Imagine you’re a venture capitalist who invests not directly in companies but rather in capital funds. Your firm’s portfolio includes 120 such funds, which have investments in 3,500 companies. Most of them are in the technology sector, so you have a bird’s-eye view of what’s working, not working, in demand and missing in that sector.
If you were of a mind to step out of the investment business and help run a company, you could probably find a perfect fit with so many to sift through.
“Very few people can say they had a view into 3,500 companies before picking one of them to work at, as I did,” says Spencer Punter, appointed on May 2 as CFO of SnapLogic, a three-year-old integrator of cloud applications. He had been managing director and head of U.S. venture capital for Capital Dynamics.
Punter has been in Silicon Valley for his entire 20-year career. Most of that time he’s worked for investment firms, although he had two previous forays into working directly for startups: Aztek Networks, a networking and communications-equipment company; and ApexMD, which focused on indexing health-care professionals. At the former he wrote the business plan and lined up the Series A funding but took the title of marketing director. At the latter he again wrote the business plan but was the company’s CEO.
“As an investor I had a great deal of sympathy for the entrepreneurs we invested in, but not a lot of empathy,” he says. “Now I have a great deal of empathy for the plight of an entrepreneur, understanding how difficult it is to go from nothing –no product, no customers – to something. It’s incredibly hard to do.”
So why venture again into the entrepreneurial wars? Punter says he had three good reasons.
First, SnapLogic’s CEO is Gaurav Dhillon, who founded enterprise-software developer Informatica Corp. in 1993 and ran it for 12 years. The first investment firm Punter worked for, Integral Capital Partners, was an early backer of Informatica.
“Even had Informatica been a much more modest success, SnapLogic would have been just as enticing to me because of the shared history and mutual respect [between Punter and Dhillon],” Punter says. “That was more than half of the decision.”
The rest of the decision was largely about the particular business opportunity SnapLogic presented. Clearly, cloud software integration services is a business poised for huge growth. “Big companies are going to have hundreds of cloud applications,” says Punter. “The [demand for integration services] is already 10-fold what it was in the 1990s for client-server software.”
But more than getting into a growth field generally, Punter says he had acquired so much experience in evaluating technology companies that he could easily spot one with a high degree of differentiation from its market competitors.
He says SnapLogic does not merely build “pipes” that connect applications, it also offers an easy-to-use system for managing and monitoring data flow among numerous systems. To implement multiple pipes among disparate systems and have all the data they transmit look similar normally would require “a deep-in-the-weeds programmer,” but SnapLogic, Punter claims, is a better alternative.
“The opportunity for us is a multiple of what Informatica’s was,” he forecasts.

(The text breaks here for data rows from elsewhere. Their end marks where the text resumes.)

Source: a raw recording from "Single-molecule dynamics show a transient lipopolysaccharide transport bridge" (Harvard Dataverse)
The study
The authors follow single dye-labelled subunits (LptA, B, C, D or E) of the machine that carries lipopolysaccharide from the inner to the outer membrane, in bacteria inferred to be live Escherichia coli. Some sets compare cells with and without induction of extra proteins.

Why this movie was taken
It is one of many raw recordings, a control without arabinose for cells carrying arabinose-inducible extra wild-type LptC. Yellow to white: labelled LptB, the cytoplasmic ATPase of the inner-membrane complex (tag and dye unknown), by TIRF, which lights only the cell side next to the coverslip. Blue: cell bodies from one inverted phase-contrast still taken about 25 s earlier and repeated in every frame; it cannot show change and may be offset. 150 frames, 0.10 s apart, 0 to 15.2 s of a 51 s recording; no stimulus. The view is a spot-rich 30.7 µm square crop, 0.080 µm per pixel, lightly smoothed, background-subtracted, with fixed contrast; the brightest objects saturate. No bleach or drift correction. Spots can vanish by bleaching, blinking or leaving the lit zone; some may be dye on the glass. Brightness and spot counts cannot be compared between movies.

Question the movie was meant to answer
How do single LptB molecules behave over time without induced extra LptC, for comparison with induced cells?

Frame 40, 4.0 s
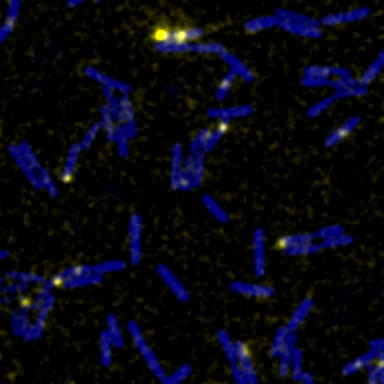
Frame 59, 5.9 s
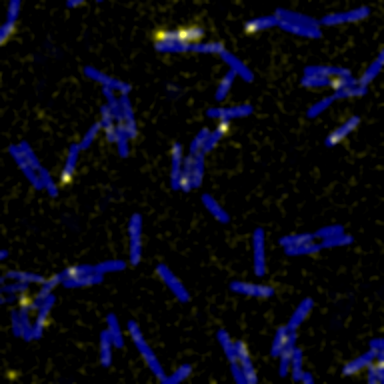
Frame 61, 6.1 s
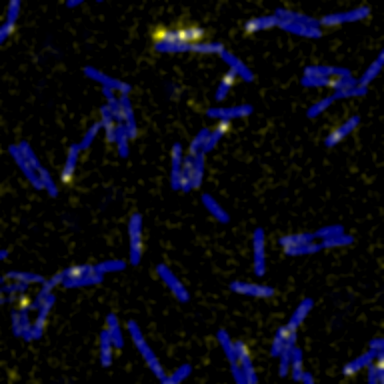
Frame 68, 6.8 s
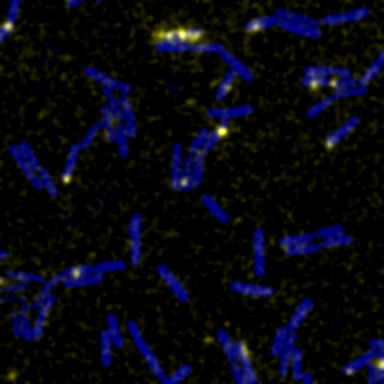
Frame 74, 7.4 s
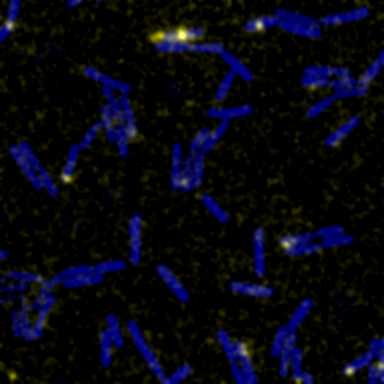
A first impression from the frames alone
LptB seems to return to the place it held earlier after about seven seconds of wandering and dark gaps. Frames: LptB holds one place from about 2.8 to 6.6 s, drifts away along the cell, and is seen with gaps at several places up to about 0.8 µm off. By 13.9 s a compact spot lies within roughly 0.15 µm of the original hold, then is lost by 14.3 s. Intermediate positions near those of 1.0-1.4 s are also revisited at about 7 s and 13 s. Knowledge: outer-membrane proteins such as LptD move very little, so an outer-membrane partner could act as a fixed docking site. Inference: the machine may come apart and re-form at the same LptDE, a kind of site memory. The accessible strip of cell is short, so chance return is quite possible, and it may be a second molecule.

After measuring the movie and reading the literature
LptB spot passes its old site without re-docking
A fluorescent LptB spot sat still on a bacterium for almost four seconds and let go, and a spot later came near that place in just one frame while still moving, so this movie gives no sign that it docked there again.

LptB is the cytoplasmic motor of the inner-membrane half of the LPS machine. If that half docks on an almost immobile LptDE in the outer membrane, LptB should switch between drifting and standing still. The first reader proposed that one spot let go and later returned to the same dock. Three tests of that idea cannot be run here: whether it is one molecule, whether LptD marks the place, and the last 36 s.

The first half is right, for this one event. The spot stands still for 38 of 38 frames (2.8-6.6 s) with a scatter of 22-26 nm per axis, as still as fixed spots in the field. It then moves off at about 0.18 µm per frame, reaches 1.1 µm, fades abruptly and is not convincingly seen for about 1.7 s. A transient bridge could look like this, but the movie does not show that the hold is a bridge.

The return fails. Of 25 late localisations, one is within 0.15 µm of the old site (frame 137, 0.146 µm) and none within 0.10 µm. Around it the spot is still wandering: frames 129-138 are centred 0.25 µm away with an rms radius of 109 nm, against 24-37 nm in the hold, and fixed spots shift by about 30 nm at most. A true return would have been seen: the pasted hold gave 38 of 38 detections within 0.10 µm, the real frames 0 of 24.

Chance is enough. Confined diffusion gives such a near pass in 25-31% of runs over frames 129-138 and 41-49% over 114-139. The 'revisited' intermediate places do lie 0.155-0.198 µm apart, but they are loose slow stretches of a kind that diffusion produces in most runs; a ten-frame stretch as tight as the hold almost never arises that way.

Some measurements lean the other way. Four late frames fall within 0.2 µm, and the spot was near this place before the hold too. Late brightness resembles the hold, so it may be the same molecule. Across six movies a strict search found 0 re-holds in 15 departures, but only 3 are clean by eye, so this says little about LptB in general. A looser search gave 3 of 53 at two places, neither clean by eye.

The source paper could not be opened; only its title was available. The nearest paper opened, PMC11912417, already shows immobile outer-membrane proteins and scattered LptD islands. A fixed dock is therefore plausible, but this spot gives no evidence of site memory.

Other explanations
1. A second labelled molecule appeared after the dark gap (a variant compatible with the best explanation; about 50%). For: nothing convincing in frames 97-113 and a one-frame fall at 73-74. Against: late amplitude (about 200-220) resembles the hold (223), so blinking or leaving the lit zone also fits. Cannot be decided.
2. Re-docking at the same LptDE, under 3% for this event. For: one frame at 0.146 µm. Against: scatter of a held spot is about 25 nm per axis; no frame is within 0.10 µm.
3. A touch shorter than one 0.1 s exposure: not excluded, and nothing supports it.
4. Drift: excluded as the cause of the 0.25 µm offset (fixed spots shift about 30 nm at most).
5. Hold from a snag on the glass: unlikely, since the spot moves off along the cell, but not ruled out.
6. A preferred or slow region of the cell end, from geometry or brightness at the pole: possible; loose slow stretches lie 0.155-0.198 µm apart, but diffusion alone produces such stretches.

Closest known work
Nearest opened: PMC11912417 (passages read): LPS and outer-membrane proteins are immobile, LptD forms scattered islands. Same: supports a fixed outer partner. Differs: does not follow LptB or test returns.
PMC5147803 (passages read): single TonB and FepA in live E. coli, confined to 0.27 and 0.18 µm radius, with simulated confinement. Differs: other proteins, no re-docking test in the passages read.
PMC12498426 (passages read): in vitro NMR; cites the source for LPS extending bridge lifetime; no tracking.
PMC10842706 (source; could not be opened): same data; the title states a transient bridge.
PMC5691105 (search abstract only): intermittent transient immobilisation of GPI-anchored proteins in animal cells; not bacterial.
PMC9972910 (word search, no match): Lpt genetics.
Left as new: nothing, since the return is not shown.

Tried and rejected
Drift: rejected with three fixed spots. My first tracker lost the hold in some frames because its window edge lay too close; replaced by Gaussian fits with saturated pixels censored. Looser pairing of dwells gave many apparent re-holds, mostly flickering spots that stayed put, so visible departure was required. That search finds pasted returns of 8 frames or more, and of 5 frames with the looser limit. My earlier upper limit of 18% from 0 of 15 is withdrawn, because only 3 of 15 departures are clean by eye. Brightness as identity test: rejected, since depth in the TIRF field changes it and frames 67-73 saturate.
Processing: cropping, smoothing, 2x enlargement (native pixel 0.16 µm) and 100 ms averaging blur mobile spots and could hide shorter touches, and 2D projection shortens paths round the cell end and makes near passes more likely; none could turn a still spot into the late 109 nm scatter while fixed spots stay still. The 15.2 s excerpt could miss a later return.

Informatica, which went public in 1999, expects to surpass $1 billion in revenue for the first time this year.
So far SnapLogic has taken $30 million in venture funding, mostly from Andreessen Horowitz and Ignition Partners. Recent customer wins, the company says, include Netflix, Best Buy, Fox News, Activision, ING Direct and Pandora.

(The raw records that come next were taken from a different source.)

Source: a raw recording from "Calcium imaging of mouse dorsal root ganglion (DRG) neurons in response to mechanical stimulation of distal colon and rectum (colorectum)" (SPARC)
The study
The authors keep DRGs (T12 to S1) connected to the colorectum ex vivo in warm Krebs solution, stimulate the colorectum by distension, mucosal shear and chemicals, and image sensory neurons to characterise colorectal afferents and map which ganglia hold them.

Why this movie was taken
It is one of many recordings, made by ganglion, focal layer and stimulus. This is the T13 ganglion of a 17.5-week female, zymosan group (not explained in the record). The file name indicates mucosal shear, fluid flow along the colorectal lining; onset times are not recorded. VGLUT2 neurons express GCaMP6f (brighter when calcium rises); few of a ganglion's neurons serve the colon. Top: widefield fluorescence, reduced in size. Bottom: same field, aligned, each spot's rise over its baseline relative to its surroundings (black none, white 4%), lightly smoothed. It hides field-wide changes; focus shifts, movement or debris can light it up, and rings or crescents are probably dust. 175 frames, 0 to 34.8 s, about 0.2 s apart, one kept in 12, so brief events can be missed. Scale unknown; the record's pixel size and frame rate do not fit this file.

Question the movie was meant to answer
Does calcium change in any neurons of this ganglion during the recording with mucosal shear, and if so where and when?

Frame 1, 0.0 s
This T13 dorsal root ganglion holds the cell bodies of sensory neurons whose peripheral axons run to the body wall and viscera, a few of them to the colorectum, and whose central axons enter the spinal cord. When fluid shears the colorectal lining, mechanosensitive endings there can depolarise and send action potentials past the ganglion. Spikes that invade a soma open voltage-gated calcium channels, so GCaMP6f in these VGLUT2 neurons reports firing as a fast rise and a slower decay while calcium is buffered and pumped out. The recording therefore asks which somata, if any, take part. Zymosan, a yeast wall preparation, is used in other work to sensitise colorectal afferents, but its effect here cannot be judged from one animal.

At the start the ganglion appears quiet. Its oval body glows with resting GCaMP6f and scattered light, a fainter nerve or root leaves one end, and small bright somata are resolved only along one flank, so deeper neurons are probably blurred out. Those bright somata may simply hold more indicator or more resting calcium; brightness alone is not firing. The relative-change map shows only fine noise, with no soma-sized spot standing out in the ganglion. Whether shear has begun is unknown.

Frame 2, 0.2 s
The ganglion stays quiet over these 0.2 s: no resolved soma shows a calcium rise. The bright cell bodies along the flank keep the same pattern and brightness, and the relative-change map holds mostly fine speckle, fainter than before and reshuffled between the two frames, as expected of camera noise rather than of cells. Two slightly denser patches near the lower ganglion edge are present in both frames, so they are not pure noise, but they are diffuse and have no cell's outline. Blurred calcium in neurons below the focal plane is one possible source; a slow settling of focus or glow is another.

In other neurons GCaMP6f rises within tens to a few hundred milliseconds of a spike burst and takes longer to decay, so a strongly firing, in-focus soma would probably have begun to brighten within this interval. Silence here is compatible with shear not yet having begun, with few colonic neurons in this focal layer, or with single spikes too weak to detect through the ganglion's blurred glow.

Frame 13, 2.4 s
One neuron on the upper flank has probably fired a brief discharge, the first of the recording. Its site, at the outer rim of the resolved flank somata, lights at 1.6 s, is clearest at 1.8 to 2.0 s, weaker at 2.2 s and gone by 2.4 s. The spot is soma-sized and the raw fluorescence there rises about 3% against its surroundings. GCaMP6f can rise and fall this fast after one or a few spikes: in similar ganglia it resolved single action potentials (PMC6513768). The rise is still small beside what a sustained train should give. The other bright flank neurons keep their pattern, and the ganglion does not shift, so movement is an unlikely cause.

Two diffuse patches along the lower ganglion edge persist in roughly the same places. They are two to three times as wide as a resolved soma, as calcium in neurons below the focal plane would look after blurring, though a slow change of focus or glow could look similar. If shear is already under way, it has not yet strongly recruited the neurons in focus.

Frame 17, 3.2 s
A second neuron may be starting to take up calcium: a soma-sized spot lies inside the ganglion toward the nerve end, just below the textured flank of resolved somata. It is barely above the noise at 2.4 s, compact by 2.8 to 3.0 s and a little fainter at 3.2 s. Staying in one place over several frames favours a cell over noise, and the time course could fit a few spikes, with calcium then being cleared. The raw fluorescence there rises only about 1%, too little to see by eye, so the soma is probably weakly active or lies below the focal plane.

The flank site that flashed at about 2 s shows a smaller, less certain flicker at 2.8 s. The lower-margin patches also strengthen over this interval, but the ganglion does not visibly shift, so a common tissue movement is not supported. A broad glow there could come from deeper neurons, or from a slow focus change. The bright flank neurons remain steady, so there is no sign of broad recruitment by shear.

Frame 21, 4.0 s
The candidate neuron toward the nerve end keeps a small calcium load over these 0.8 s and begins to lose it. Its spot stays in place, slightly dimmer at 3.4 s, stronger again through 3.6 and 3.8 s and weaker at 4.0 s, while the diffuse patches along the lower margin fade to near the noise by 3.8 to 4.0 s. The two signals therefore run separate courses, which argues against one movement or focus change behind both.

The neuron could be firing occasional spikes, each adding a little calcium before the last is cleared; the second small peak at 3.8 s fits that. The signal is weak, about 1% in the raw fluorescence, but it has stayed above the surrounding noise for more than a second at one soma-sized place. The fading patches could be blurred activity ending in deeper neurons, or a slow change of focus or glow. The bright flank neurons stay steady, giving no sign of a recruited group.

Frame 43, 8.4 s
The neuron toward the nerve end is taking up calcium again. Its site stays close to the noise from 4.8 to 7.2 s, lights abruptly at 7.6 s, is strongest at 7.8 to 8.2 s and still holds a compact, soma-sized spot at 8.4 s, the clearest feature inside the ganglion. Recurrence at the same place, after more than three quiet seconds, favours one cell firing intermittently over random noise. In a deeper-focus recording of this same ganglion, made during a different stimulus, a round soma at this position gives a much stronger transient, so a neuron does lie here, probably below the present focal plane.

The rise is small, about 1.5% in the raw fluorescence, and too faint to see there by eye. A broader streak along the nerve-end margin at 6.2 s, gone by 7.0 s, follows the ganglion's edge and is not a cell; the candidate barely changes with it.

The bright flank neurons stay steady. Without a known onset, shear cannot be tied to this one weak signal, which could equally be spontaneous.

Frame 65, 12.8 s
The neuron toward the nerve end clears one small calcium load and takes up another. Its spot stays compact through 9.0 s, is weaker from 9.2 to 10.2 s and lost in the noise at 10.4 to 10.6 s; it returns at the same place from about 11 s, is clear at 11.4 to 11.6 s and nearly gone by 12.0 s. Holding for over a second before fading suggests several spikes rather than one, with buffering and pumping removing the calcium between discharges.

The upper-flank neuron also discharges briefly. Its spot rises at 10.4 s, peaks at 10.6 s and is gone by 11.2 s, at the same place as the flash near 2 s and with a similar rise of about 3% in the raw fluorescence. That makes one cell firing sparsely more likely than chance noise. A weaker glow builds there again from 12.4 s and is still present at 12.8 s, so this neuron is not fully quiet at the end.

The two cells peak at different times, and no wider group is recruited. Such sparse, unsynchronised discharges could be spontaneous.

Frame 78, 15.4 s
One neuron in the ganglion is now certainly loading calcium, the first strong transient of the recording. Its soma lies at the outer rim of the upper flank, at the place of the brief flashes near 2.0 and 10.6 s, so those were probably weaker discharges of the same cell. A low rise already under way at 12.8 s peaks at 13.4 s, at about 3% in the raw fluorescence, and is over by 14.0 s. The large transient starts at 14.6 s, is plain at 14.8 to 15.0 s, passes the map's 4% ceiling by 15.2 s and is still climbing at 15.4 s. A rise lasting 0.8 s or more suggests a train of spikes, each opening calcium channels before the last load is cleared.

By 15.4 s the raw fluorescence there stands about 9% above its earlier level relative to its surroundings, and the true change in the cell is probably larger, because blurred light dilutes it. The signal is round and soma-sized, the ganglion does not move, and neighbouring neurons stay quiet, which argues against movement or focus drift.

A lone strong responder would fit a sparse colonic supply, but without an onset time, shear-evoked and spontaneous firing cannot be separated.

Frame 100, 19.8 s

That points to Punter’s third reason for taking the job: “Unlike the first two startups I was directly involved with, they had crossed that chasm from nothing to something.”
For at least the next year Punter will spend most of his time developing the company’s strategic plan, closely monitoring sales execution and productivity, tracking ROI from marketing expenditures, and making sure the company, which currently has about 70 employees, hires the right people. About that last item, he says, “This time around I’m going to be much more focused on people” than he was with the previous two companies.
Asked what kind of mind-set the CFO of a technology startup should have, Punter says, “Fundamentally, this valley is built on optimism. You have to have faith in the people around you and conviction that the market you’re serving will be there.
“You know, sometimes the technology needs to be built ahead of the market need. We didn’t know we needed smart phones until Apple showed us. Everyone in the company, whether a finance person or the engineer building the product, needs to have that optimism and faith.”